朱母聽了,憂心道:“啊?!那二郎不會出什麼意外吧?”
“放心吧朱夫人,二郎的身體很健康,除了恢複力快了些沒有絲毫的問題,你不用擔心。”林郎中寬慰道。
“既然二郎的身體沒問題了,那我便先離開了!”
林郎中向着朱母告辭。
“诶!等等――”朱母聽見林郎中的話,急急忙忙的向後院跑去,聲音同時傳來過來。“這隻母雞您一定要帶回去,我可都準備好了的!”
林郎中聞言無奈的搖搖頭,對着朱墨露出一個頑童般的笑容,摸了摸朱墨的頭發,輕聲說道:“那我走了,待會兒你母親出來了,你就告訴她我已經收過診費了,這母雞我實在不能要。”
說話間,人便已經出了門。
朱墨嘴角微微上揚,搖搖頭向後院走去。
“娘,林郎中已經走了。”
說着,将林郎中剛剛的話重複給娘親說了一遍。
“你這孩子,怎麼不攔着林郎中呢。”娘親語氣責怪。
朱墨抿了抿嘴,雙手一攤聳了聳肩,露出無辜的表情。
見狀,娘親沒好氣的瞪了朱墨一眼。
“林郎中經常去山裡采藥,回來了也是常在别人家給人看病,不怎麼待在家裡。要不是擔心這雞送去林郎中家沒人照顧,就直接扔他家裡了。”
朱墨搖搖頭,與母親說了一聲便回房繼續看書了。
這次帶回家的五本書,朱墨準備今天全部都給看一遍,将它們記下,明日再出發去書院裡。
……
時光如水,一晃眼的功夫,天色便暗了下來。
“弟,快出來,娘親已經燒好晚飯了。”大哥與父親已經回到了家,此時大哥的神色自若,面上已經沒有半點的失魂落魄,也不知是不是把憂傷都給藏在心底了。
一家人吃完飯後。
“爹娘,我準備明天去書院,待在那看書,這些天就回家了。等解試我直接從書院過去就是了。”
朱墨看着父母說道。
父親略一沉凝,
再看了朱墨一眼,開口道:“為什麼?書院如今隻有一個門衛在那,你一個人到那也沒人指導你。”

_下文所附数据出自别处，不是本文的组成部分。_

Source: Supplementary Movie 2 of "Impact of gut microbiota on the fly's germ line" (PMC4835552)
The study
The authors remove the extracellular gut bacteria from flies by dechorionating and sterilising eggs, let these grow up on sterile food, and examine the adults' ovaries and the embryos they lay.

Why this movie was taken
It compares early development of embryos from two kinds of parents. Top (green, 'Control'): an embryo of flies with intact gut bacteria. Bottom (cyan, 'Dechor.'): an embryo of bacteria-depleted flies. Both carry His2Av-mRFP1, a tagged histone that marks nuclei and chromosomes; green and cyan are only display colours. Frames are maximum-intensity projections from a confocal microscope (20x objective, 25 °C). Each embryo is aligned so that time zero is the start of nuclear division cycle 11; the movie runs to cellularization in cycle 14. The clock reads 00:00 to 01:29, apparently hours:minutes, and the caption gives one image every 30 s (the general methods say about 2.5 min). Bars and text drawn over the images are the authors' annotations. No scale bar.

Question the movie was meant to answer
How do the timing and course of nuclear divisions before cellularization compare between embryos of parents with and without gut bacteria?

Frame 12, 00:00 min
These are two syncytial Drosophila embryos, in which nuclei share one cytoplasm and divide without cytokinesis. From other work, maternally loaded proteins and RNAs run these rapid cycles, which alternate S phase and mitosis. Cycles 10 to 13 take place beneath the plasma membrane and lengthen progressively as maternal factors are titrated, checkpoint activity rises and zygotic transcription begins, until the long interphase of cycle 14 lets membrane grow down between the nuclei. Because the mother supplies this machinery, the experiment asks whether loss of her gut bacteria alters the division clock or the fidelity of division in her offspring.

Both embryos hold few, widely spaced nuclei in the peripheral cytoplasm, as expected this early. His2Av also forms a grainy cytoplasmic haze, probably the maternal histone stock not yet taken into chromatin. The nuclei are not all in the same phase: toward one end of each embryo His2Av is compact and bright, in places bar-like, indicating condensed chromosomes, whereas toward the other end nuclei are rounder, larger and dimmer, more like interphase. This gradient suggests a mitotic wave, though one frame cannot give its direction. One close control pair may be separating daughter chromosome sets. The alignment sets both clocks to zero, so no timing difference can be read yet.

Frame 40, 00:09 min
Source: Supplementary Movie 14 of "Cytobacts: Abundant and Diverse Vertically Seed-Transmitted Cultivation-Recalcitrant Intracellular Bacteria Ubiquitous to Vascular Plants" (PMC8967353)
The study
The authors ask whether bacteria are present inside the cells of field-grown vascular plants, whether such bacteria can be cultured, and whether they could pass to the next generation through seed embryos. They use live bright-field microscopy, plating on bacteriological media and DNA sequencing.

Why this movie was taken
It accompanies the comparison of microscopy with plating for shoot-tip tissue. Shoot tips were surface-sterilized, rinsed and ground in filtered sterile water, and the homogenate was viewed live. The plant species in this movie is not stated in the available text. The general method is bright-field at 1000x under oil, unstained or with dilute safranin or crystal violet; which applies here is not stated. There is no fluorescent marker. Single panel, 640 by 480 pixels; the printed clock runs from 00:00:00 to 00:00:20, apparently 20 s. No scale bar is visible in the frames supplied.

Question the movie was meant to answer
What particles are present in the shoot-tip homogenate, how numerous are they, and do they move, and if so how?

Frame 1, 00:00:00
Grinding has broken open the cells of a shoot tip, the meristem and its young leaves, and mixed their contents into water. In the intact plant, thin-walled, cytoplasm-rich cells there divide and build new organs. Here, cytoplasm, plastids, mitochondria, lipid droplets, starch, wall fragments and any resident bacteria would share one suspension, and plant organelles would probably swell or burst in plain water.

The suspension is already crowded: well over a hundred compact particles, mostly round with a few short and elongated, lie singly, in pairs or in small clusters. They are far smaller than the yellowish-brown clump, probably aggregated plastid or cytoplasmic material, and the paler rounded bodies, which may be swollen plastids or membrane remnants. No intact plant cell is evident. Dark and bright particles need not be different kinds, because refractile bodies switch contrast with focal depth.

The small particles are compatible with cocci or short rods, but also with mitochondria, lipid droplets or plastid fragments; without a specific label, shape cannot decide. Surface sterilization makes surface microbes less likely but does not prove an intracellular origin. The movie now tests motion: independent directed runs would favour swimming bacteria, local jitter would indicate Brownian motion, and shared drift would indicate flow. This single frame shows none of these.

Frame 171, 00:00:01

朱墨抿抿嘴,道。:“我準備這些天将書院的書都看一看。”
“那好吧――既然你決定了,我也不攔着你。”父親微微颔首,“那你自己在書院要注意身體……對了,林郎中今天給你檢查身體,怎麼說的?”
“說我的身體恢複的很好呢!”朱墨拍拍兇膛,自豪道。
父親點頭,又對着母親吩咐了幾句,準備好錢與幹糧,入秋了,多給朱墨備幾件衣服,免得着涼。
母親雖然不舍朱墨,卻也聽父親的話,
不做反對,默默的應着。
……
第二天一早,吃了早飯後,朱墨便背着母親收拾好的行李包朝書院方向走去了。
書院在陽浦縣,距離朱墨在的村子有一段距離,路途中還需翻過幾座山才行。以朱墨的速度,大約需要行大半日的時辰才會到書院。
“呼――”
半山腰,朱墨擦了擦汗,大口的喘息着。雖是初秋,但這天氣卻還是有幾分酷熱難耐。
哒哒――
哒哒――
遠處傳來一陣馬蹄聲,并且在向着山上奔來,飛速接近朱墨。
唏律律――
一隊人馬奔上山腰,見到了坐在地上休息的朱墨,停下了腳步。
朱墨擡頭,茫然的看着眼前的這一批人馬。這群人穿着統一的甲胄,腰間别着一柄手刀。
這似乎是一支軍隊啊。
朱墨心中一陣疑惑,這群人馬似乎是軍隊的樣子,但是為何會出現在這?最近沒聽說有哪出事了啊?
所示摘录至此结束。